5. Дифференциальная диагностика: когда гастрит — не гастрит

До 30% пациентов с симптомами «гастрита» на самом деле страдают гастроэзофагеальной рефлюксной болезнью (ГЭРБ), билиарным рефлюксом или панкреатитом. Ключевой дифференциальный маркер: при ГЭРБ боль возникает после еды или в положении лёжа, а при гастрите — чаще натощак или через 1,5–2 часа после приёма пищи. Для объективизации используется pH-метрия или импедансометрия пищевода.

Особое внимание — синдрому перекрёста (overlap syndrome): сочетание функциональной диспепсии и синдрома раздражённого кишечника.
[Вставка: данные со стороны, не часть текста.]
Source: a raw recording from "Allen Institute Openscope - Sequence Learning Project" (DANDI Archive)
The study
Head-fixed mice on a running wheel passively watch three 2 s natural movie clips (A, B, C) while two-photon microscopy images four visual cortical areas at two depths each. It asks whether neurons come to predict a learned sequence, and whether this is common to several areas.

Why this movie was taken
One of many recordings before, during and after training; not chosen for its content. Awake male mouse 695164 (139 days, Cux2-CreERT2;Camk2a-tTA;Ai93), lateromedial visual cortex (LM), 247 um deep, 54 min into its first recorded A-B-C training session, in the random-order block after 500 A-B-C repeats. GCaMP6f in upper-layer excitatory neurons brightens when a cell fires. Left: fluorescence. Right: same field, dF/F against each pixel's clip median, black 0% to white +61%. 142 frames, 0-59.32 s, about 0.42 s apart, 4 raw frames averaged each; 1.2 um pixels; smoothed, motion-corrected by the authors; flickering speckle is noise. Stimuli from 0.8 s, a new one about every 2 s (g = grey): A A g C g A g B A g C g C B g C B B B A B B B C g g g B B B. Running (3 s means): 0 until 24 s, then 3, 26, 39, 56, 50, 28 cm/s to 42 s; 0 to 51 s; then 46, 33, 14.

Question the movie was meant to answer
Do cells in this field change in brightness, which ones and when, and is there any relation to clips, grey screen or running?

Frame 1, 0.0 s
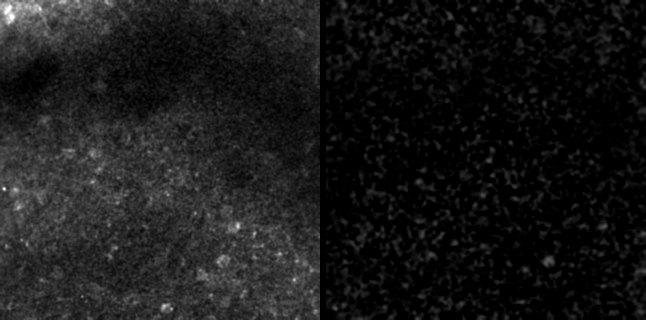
Excitatory pyramidal neurons of layer 2/3 in area LM, a higher visual area fed largely by primary visual cortex, are being read out here through their calcium. When such a cell fires, voltage-gated channels admit calcium, GCaMP6f binds it and brightens within tens to hundreds of milliseconds, then fades over about a second as calcium is cleared. Upper-layer cells usually fire sparsely, and their responses depend on the image, recurrent and inhibitory input, and arousal, which often rises with running. After 500 A-B-C repeats, random order tests whether cells follow a clip itself, its context or the animal's state.

At this moment the network is quiet: the mouse is still and the first listed stimulus is 0.8 s away. A few somata stand out from a haze of neuropil (dendrites and axons), some as rings because the indicator is largely excluded from the nucleus. One such ring-shaped cell, in the group of brighter somata, is also modestly above its own median, so it is probably active or still clearing calcium from recent spikes. The other bright somata show little or no clear rise, so their brightness reflects resting calcium or indicator level. The broad dark band is probably the shadow of an overlying blood vessel, where activity will be harder to detect.

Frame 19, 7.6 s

У таких пациентов эрадикация H. pylori не улучшает качество жизни, и терапия должна включать висцеральные анальгетики и нейромодуляторы (например, мебеверин, тримебутин, при тревоге — сульпирид в малых дозах).

Ещё один распространённый капкан — приём ингибиторов протонной помпы (ИПП) на постоянной основе «для профилактики». Хронический приём ИПП (более 12 месяцев) ассоциирован с риском остеопороза, гипомагниемии и Clostridium difficile-ассоциированного колита. Отмена ИПП должна быть дробной: сначала снижение дозы в 2 раза на 2 недели, затем приём через день в течение месяца, омепразол 10 мг — последний шаг.
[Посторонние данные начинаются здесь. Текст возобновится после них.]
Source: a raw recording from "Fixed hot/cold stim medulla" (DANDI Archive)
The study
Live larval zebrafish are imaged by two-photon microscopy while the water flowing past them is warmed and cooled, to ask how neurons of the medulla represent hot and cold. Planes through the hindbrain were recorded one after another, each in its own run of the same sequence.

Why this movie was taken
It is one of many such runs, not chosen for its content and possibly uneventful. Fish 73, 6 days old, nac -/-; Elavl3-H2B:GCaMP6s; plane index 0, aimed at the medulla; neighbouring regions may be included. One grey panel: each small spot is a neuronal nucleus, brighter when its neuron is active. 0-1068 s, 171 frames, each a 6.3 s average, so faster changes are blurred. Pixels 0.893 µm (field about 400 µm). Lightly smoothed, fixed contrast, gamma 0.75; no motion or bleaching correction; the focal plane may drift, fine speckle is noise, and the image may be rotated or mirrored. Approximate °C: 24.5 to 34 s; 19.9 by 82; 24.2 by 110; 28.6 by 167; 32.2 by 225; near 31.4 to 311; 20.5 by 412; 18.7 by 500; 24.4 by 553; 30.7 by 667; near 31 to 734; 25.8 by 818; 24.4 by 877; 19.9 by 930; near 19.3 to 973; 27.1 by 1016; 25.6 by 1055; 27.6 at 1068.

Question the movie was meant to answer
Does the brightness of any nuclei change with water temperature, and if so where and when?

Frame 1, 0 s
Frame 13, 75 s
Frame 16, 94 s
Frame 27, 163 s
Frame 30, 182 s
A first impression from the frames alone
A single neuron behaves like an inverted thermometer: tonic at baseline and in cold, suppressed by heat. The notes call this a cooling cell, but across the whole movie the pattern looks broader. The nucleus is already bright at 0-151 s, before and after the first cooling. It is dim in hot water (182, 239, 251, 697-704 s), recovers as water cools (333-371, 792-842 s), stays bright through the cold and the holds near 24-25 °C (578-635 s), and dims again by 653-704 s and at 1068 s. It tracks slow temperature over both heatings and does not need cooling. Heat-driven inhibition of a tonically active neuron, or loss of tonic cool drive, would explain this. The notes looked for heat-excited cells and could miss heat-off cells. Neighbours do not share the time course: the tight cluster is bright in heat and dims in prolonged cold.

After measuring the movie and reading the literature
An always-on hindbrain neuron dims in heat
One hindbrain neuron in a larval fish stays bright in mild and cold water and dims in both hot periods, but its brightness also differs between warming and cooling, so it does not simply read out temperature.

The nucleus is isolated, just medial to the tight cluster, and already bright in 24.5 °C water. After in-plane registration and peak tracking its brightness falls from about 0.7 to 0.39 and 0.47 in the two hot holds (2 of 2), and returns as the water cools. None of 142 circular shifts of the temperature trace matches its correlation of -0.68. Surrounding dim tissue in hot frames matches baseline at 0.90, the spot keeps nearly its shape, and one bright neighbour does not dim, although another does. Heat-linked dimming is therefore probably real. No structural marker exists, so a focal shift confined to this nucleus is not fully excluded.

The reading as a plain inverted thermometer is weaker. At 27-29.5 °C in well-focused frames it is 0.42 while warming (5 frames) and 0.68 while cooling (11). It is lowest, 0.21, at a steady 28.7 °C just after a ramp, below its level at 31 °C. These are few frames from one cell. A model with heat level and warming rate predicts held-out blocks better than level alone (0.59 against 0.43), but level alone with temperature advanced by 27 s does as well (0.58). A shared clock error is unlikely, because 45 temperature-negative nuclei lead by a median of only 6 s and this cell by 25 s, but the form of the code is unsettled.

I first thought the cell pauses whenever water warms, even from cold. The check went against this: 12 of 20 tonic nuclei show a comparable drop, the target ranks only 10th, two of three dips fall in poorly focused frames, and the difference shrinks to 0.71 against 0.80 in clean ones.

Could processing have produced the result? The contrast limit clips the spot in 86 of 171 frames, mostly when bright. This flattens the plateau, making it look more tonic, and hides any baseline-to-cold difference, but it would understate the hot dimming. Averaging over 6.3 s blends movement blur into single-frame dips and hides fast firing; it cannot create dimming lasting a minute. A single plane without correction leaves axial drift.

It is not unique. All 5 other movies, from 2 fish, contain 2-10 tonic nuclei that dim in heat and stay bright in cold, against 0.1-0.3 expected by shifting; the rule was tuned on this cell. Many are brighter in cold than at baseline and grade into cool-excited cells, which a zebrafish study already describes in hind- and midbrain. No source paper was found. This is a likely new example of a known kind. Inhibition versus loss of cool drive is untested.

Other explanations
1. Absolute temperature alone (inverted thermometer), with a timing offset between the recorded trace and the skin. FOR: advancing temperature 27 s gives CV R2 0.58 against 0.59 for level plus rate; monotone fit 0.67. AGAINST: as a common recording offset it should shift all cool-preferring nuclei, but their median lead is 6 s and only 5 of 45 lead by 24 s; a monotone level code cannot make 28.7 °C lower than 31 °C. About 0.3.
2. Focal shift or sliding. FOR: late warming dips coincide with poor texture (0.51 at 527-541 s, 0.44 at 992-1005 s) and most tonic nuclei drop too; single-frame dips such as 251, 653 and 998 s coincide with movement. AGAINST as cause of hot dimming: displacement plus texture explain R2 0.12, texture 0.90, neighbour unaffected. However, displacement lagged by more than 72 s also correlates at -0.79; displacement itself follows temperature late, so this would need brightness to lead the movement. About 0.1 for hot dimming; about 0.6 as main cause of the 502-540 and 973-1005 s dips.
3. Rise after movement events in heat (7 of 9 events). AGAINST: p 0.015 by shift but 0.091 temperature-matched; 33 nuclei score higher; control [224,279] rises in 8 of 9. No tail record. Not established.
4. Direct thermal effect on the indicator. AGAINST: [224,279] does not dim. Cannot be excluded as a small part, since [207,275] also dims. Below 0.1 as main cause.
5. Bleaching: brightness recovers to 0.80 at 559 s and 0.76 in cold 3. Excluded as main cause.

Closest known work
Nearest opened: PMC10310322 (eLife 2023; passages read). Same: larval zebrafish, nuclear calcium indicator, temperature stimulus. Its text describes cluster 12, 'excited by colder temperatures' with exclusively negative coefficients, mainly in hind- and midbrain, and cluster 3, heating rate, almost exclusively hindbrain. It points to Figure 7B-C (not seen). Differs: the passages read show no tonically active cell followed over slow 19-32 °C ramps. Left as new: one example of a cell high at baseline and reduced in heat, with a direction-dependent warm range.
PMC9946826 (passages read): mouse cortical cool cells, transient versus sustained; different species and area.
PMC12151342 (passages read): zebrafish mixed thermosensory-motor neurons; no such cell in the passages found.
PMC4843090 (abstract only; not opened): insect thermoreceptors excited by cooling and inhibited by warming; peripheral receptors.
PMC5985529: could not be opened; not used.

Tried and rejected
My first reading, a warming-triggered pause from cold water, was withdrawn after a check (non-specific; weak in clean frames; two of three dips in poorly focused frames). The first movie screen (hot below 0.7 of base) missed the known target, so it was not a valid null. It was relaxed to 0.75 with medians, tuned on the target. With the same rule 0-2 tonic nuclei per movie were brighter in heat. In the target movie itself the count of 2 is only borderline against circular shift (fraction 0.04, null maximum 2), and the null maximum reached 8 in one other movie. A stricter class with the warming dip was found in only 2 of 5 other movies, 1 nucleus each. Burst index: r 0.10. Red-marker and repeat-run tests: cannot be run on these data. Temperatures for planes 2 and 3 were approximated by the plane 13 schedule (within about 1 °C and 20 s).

6. Перспективные стратегии: от эндоскопии к молекулярной диагностике

Новые подходы к ведению гастрита включают серологическое профилирование (пепсиноген I, пепсиноген II, гастрин-17) для неинвазивного скрининга атрофии. Соотношение PGI/PGII <3 является маркером выраженной атрофии тела желудка с чувствительностью до 87%. Этот метод рекомендован для отбора пациентов на эндоскопию.

В перспективе — генетическое тестирование полиморфизмов IL-1β, TNF-α, TLR4, которые предрасполагают к тяжёлому течению гастрита и ранней кишечной метаплазии. Однако пока применение таких тестов ограничено исследовательскими протоколами.

Разрабатываемая вакцина против H. pylori (субъединичные антигены VacA, CagA, UreB) находится на стадии IIb/III клинических испытаний. Ожидаемая эффективность — 40–60% по предотвращению колонизации у детей. Терапевтическая вакцинация для взрослых с хроническим гастритом пока не показала статистически значимого результата.

Таким образом, современное ведение гастрита требует дифференцированного подхода: точная верификация типа воспаления, эрадикация только при обоснованных показаниях, отказ от рутинного назначения диет и длительной антисекреторной терапии. Мониторинг атрофии — единственная доказанная стратегия снижения смертности от рака желудка.